Officers monitor EmergenSee alerts 24 hours a day, seven days a week and can track the app users’ GPS location and movements. DPS can also text users to make sure they are safe and determine whether an officer needs to be dispatched.
Operating the app is fairly simple, Gruber said.
“All you need to do is hold your camera toward the fire, the traffic crash, the fight, the suspicious person that’s walking and do some texting back and forth [with a Georgetown officer],” he said.
DPS officers will respond to EmergenSee alerts within a fixed GPS radius, called a "geo fence."
The perimeter includes the area bordered by Calvert Street to the north, Wisconsin Avenue to the east, Canal Road and M Street to the south and Foxhall Road to the west.

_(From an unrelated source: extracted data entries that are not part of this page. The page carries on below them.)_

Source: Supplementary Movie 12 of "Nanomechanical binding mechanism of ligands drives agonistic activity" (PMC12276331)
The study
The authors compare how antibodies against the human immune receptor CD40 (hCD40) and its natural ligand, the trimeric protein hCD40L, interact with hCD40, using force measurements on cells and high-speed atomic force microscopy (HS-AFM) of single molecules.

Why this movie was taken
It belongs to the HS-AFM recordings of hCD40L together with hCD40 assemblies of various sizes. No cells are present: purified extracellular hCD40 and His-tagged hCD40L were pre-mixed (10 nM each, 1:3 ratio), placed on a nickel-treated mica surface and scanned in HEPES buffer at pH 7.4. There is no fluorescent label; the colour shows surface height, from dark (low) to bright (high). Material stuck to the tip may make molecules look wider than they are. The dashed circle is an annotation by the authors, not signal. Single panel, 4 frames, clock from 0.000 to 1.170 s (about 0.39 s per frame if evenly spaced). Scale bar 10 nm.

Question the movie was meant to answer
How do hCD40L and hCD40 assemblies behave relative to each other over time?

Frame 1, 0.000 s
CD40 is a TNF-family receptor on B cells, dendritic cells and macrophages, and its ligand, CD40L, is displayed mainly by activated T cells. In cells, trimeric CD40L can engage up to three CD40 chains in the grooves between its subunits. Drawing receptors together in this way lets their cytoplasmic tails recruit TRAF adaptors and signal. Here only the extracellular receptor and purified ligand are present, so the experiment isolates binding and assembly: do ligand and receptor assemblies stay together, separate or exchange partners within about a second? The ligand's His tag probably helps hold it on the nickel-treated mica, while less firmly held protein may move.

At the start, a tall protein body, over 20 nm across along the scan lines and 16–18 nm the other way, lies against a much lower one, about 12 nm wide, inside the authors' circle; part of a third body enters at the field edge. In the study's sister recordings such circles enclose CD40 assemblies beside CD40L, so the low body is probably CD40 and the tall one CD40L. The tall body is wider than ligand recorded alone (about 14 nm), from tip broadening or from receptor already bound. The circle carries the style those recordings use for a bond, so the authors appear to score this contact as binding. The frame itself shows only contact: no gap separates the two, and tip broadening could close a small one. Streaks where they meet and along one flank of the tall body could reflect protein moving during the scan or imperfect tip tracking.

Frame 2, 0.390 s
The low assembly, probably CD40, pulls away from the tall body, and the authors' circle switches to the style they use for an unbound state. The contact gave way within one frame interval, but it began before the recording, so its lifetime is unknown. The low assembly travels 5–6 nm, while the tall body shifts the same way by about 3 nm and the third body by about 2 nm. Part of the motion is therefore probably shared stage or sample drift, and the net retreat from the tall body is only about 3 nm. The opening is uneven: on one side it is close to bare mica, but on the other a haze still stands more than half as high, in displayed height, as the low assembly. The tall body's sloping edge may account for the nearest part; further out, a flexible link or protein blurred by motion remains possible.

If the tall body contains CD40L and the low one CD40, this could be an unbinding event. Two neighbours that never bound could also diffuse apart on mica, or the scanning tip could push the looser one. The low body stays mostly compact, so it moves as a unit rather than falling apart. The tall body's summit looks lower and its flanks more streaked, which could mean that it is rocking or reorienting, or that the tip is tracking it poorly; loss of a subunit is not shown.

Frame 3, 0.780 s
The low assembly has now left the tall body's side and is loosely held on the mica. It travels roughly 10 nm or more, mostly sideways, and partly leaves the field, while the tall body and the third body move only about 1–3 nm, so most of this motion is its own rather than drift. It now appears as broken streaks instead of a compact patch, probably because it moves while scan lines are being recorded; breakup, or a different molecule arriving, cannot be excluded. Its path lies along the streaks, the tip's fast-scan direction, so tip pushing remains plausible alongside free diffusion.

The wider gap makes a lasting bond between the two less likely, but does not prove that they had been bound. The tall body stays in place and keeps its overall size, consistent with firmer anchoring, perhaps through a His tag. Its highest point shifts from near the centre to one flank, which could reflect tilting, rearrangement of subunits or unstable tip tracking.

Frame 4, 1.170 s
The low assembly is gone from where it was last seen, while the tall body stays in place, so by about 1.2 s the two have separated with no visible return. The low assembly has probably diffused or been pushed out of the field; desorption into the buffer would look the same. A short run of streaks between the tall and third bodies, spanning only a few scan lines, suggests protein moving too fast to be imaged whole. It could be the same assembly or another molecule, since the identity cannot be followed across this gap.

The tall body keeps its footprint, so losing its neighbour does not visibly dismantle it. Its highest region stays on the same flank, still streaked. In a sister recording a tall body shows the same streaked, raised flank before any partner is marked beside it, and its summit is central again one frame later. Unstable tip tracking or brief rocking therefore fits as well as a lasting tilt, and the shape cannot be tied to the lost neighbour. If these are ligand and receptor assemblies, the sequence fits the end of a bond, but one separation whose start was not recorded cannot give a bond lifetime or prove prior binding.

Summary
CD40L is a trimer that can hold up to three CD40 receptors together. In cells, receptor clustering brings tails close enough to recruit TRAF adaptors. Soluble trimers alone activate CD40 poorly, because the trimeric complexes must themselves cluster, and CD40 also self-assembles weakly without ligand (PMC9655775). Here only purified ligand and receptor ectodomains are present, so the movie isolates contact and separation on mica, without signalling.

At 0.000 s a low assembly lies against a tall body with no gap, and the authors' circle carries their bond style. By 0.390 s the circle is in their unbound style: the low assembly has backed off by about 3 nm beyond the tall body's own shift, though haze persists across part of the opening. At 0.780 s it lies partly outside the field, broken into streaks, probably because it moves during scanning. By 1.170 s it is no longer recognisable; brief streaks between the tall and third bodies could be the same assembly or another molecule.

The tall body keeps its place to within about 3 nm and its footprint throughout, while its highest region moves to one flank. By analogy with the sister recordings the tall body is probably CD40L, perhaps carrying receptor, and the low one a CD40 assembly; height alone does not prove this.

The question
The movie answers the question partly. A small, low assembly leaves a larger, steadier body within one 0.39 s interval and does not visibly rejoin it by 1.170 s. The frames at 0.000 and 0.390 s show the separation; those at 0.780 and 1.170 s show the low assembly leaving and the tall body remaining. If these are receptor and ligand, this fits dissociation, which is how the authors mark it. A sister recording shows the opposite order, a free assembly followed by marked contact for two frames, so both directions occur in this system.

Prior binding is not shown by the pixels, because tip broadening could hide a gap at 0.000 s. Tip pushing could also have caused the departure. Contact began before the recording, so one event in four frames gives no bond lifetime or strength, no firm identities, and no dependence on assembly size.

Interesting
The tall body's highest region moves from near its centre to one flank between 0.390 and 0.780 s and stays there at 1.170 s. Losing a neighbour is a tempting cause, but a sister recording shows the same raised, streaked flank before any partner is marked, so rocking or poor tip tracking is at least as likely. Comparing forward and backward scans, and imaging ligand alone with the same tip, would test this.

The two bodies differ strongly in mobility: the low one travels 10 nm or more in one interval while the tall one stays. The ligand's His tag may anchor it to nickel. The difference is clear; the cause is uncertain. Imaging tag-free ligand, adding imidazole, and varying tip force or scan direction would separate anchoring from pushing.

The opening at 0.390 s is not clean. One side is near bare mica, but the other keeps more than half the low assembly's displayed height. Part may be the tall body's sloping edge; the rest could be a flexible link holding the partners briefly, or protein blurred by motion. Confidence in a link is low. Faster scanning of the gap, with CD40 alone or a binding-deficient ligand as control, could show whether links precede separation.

Even when students, faculty and staff are off campus and outside Georgetown’s geo fence, they can still utilize EmergenSee home or abroad.

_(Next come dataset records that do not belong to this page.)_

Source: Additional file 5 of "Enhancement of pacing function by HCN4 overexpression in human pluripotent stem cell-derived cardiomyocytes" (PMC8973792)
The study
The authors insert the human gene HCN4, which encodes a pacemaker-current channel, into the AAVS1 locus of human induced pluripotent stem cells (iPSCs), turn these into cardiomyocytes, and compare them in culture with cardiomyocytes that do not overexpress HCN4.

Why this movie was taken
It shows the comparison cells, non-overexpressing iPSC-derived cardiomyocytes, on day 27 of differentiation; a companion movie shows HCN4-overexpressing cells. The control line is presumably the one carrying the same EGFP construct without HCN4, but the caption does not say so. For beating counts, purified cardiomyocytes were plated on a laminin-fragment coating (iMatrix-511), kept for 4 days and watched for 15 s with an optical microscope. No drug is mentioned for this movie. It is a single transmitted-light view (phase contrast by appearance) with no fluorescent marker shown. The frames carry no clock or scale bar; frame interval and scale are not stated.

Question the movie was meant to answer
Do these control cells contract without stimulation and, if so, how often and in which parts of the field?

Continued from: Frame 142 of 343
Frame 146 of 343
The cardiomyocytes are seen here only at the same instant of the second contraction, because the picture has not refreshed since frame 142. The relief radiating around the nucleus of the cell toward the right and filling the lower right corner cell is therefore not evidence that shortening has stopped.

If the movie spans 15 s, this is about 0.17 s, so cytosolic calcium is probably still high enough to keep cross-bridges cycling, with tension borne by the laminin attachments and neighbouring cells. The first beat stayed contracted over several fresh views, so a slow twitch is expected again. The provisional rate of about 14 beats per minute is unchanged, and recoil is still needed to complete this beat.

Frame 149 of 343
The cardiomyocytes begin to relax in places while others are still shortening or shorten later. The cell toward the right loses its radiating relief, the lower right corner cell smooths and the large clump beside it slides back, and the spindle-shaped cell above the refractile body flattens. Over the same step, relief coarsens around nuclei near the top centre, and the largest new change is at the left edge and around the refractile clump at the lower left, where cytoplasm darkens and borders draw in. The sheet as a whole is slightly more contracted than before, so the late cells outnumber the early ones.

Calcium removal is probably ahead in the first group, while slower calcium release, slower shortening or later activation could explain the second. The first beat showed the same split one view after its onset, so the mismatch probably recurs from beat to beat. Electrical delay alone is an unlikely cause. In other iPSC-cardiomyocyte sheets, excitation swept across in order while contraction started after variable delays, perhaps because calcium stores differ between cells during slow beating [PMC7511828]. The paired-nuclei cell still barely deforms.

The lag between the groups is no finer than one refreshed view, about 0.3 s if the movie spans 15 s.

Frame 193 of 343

“If you live in Bethesda, and you hit the app, it’s going to say ‘push here to call 911,” Gruber explained. “But if you’re one of our study-abroad students … as long as you have access to broadband 4G, 3G, LTE or access to wireless, you will [get help].”
quicker than 911
Freshman and transfer students will download and learn about the new app during New Student Orientation (NSO) on Aug. 25.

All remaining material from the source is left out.